The irony is that days before we began, the Women’s Equality Party was found to have been involved in the non-consensual filming and sharing of naked strippers’ bodies at a club in Manchester. Object, the group who reported us, have said nothing about the WEP’s actual support of what amounts to revenge porn. The fact that the women involved are sex workers cancels out their ‘concern for women’.
“The protest this weekend was a tedious throwback to the 1980s sex wars, and it is a shame that this is what passes for feminism in 2019”
This puritanical thinking manifests itself in their definition of porn as ‘the filmed rape and degradation of women’. It is hard to overstate how low this kind of thinking is, for its main objective is not liberation, care or support, but vicarious pleasure. They share and spread examples of horrendous violence in order to self-appoint as saviours. We were not the ones sharing horrific stories about necrophilia taking place in an old people’s home – they were. We screened a tongue-in-cheek, fictional comedy about the relationship between sex workers and their clients with the hashtags #necrophilia, #darkcomedy, #satire. Object conveniently managed to ignore the last two.
But of course moral panics often begin in the puritanical imagination – Charlie Lyne’s recent film Lasting Marks revisits Operation Spanner, a 1980s obscenity trial during which sixteen men were prosecuted for sadomasochism. A penis was supposedly nailed to a board. It wasn’t, and anyway – the issue was not the nailing, but the kinky homosexuals involved. The film Rebel Dykes chronicles the feminist group Women Against Violence Against Women (WAVAW) attacking the dyke SM night Chain Reaction with crowbars; they were unable to see the irony of assaulting a group of women in the name of stopping violence against women.

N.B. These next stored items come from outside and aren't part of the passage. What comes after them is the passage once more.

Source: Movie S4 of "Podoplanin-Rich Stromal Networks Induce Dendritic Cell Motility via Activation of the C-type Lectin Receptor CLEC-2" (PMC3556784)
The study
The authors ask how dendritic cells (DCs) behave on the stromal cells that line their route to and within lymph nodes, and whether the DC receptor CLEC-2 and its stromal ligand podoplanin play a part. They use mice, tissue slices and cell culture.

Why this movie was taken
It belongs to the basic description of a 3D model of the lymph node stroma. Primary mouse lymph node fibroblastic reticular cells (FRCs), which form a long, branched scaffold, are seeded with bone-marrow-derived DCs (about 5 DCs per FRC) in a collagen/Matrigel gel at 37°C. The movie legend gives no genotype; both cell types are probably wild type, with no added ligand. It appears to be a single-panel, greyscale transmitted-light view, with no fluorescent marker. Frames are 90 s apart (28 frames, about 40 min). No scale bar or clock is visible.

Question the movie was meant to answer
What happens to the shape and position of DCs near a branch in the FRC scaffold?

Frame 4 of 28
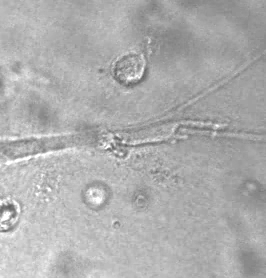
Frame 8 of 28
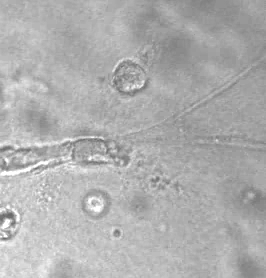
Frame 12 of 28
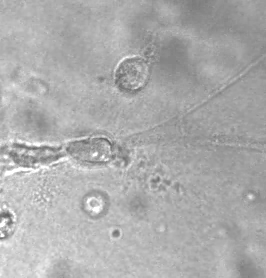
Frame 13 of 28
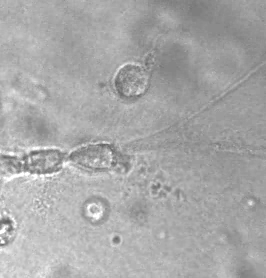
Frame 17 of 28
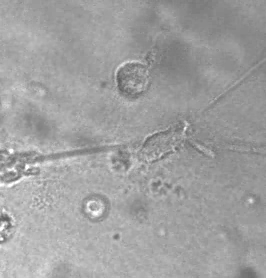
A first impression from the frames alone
Two DCs meet head-on on one FRC strand and both reverse, the trunk cell leaving first. Seen: the fork DC docks against the trunk material (frame 6). The two bodies share a narrow waist (frames 9-13). The trunk body then withdraws by most of a rounded-DC diameter in one 90 s interval (13 to 14), while the fork DC's facing edge barely moves. The fork DC builds protrusions on its opposite side only afterwards (15-16) and leaves toward the arms. Inference: on a nearly one-dimensional track, contact may act as a repolarising cue, like contact inhibition of locomotion. That would be a traffic rule for DCs that cannot pass each other on a strand. The staggered order suggests one cell gives way and the other then follows its own new front, rather than a simultaneous recoil. Chance reversal remains possible with one event, since DCs also shuttle without contact.

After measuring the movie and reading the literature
Two immune cells meet, then both back away
In one filmed meeting, two dendritic cells on a strand of a supporting cell touch for several minutes and then part, but the right-hand one gives ground first, and since the authors already report that these cells wander back and forth, touch need not be the cause.

The test that would decide whether contact makes dendritic cells (DCs) turn, comparing reversals after contact with those of solitary cells, was not run: this material holds 1 clear encounter (2 cells) and 1 ambiguous one. So the cause is untested.

The meeting is real. After correcting for drift with a tracked bead and checking debris, the right-hand DC moves left off the fork and docks on the trunk by frame 6. A second granular body lies to its left, joined by a narrow waist. Between frames 13 and 14 the trunk body's front falls back 22 pixels, roughly 0.6 of a rounded DC, baring a thin strand. The fork DC then spreads toward the arms and leaves (frames 15-16).

The order is not as described. Both edges of the fork DC shift right by 8 pixels from frame 11 to 13, before the trunk cell snaps back, and its facing edge moves 10 more in the interval when it was said to stay still. An earlier start is not secure: template matching suggests it, but with modest scores and no movement of the far edge. The trunk front's apparent 21-pixel advance at frames 11-12 may be body filling an existing process. Frame 13 also has a stage jump. Contact onset cannot be timed, because the strand is already thick before docking and thins once both have gone.

Against a contact signal: in Movie S5 one DC turns with no DC in front of it, though at debris, and DCs lie side by side or abut for several frames. The trunk cell's front also extends and withdraws with its partner over 100 pixels away. For it: 2 of 2 cells here turn within a few frames of each other, and one S5 cell appears to turn after merging with a cluster, identity lost. CLEC-2-deficient DCs stay in contact but barely move, so they are no test.

The paper states that DCs 'migrated back and forth along FRC scaffolds' without direction and plots folded tracks (Fig. 6, S4). Figure S4D shows two labelled DCs in contact, parted, and one turning back toward the other. Head-on reversal on lines is established for neural crest cells; hemocytes repel with synchronous retraction, unlike this staggered parting. I found no paper on it for DCs on stroma, in limited searches.

Verdict: encounter and both departures confirmed, 'trunk first' not, contact inhibition untested. Ordinary shuttling, perhaps with blocking, is the best account (about 65%). What is left as new is one described encounter.

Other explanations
(1) Contact inhibition of locomotion / contact-triggered repolarisation, ~20%. For: narrow track, 2 of 2 cells reverse, trunk recoil is the largest step in frames 6-14. Against: contact lasts about 4-8 frames (6-12 min); separation is staggered, whereas hemocyte CIL separates synchronously (opened); 1 clear event; at least 1 reversal in S5 without a DC contact in front. (2) Mechanical blocking or pushing, ~10%. For: the thick trunk body moves +21 px as both fork edges move +6 px (11-12). Against: that +21 px may be filling of an existing process; no force is measured. (3) The trunk 'cell' is FRC body or sheath, or both bodies are one stretched cell, ~5%. For: no markers, wide strand in f1-6. Against: two granular bodies with separate closed outlines at f12-14 that part cleanly over a bare thin strand. (4) Drift or focus artefact: rejected for the separation (bead and debris controls); the jump at f13 does limit edge readings there.

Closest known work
Nearest opened: PMC3556784 (source): same cells and assay, back-and-forth migration stated and plotted; DC-DC contact not analysed. Next, PMC3773336 (opened): neural crest cells on 1D lines collide head-on and reverse, stick or walk past; same geometry and outcomes, different cell and many collisions; stresses that changes can arise by chance and must be tied to collision. PMC4398973 (opened): Drosophila hemocyte CIL with synchronous lamellar retraction before new protrusions; separation here is staggered. PMC5161303 (not opened, abstract only): model of collisions on linear patterns. PMC2872918 (macrophage contact repulsion, cited in PMC3773336): could not be opened. Left as new: one described DC-DC encounter on an FRC strand, with its order of parting; no rule. My searches found no paper on DC-DC contact inhibition on FRC strands, covering only open titles and abstracts.

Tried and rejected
Whole-frame phase correlation was inconsistent, so bead tracking was used. The straightened kymograph shows approach and departure but not edges precise enough to time onset. Automatic strand width is unreliable where a body covers the strand, so only f1-6 and f14-21 at x 60-72 were used. Drift or focus as the cause of the snap-back was rejected. Automatic sizing of the bystander DC failed; its ~36 px diameter is read off the image. My own earlier claim that the fork DC backs off from frame 9 is withdrawn; only f11-13 is supported by both edges. A reversal-rate test was not run: too few independent encounters and ambiguous identities in S5.

The protest this weekend was a tedious throwback to the 1980s sex wars, and it is a shame that this is what passes for feminism in 2019. Feminism that does not support trans and sex worker rights, that is indistinguishable from religious and conservative groups, and has no analysis of the state it gleefully weaponises, is bullshit. It is also a distraction from the larger issue. The UK’s slide into authoritarianism is well underway, and it is crucial that queer people – and all minorities – recognise how surveillance laws, mass data collection, and privacy infringement are combining with pre-existing social prejudice to create an increasingly worrying threat.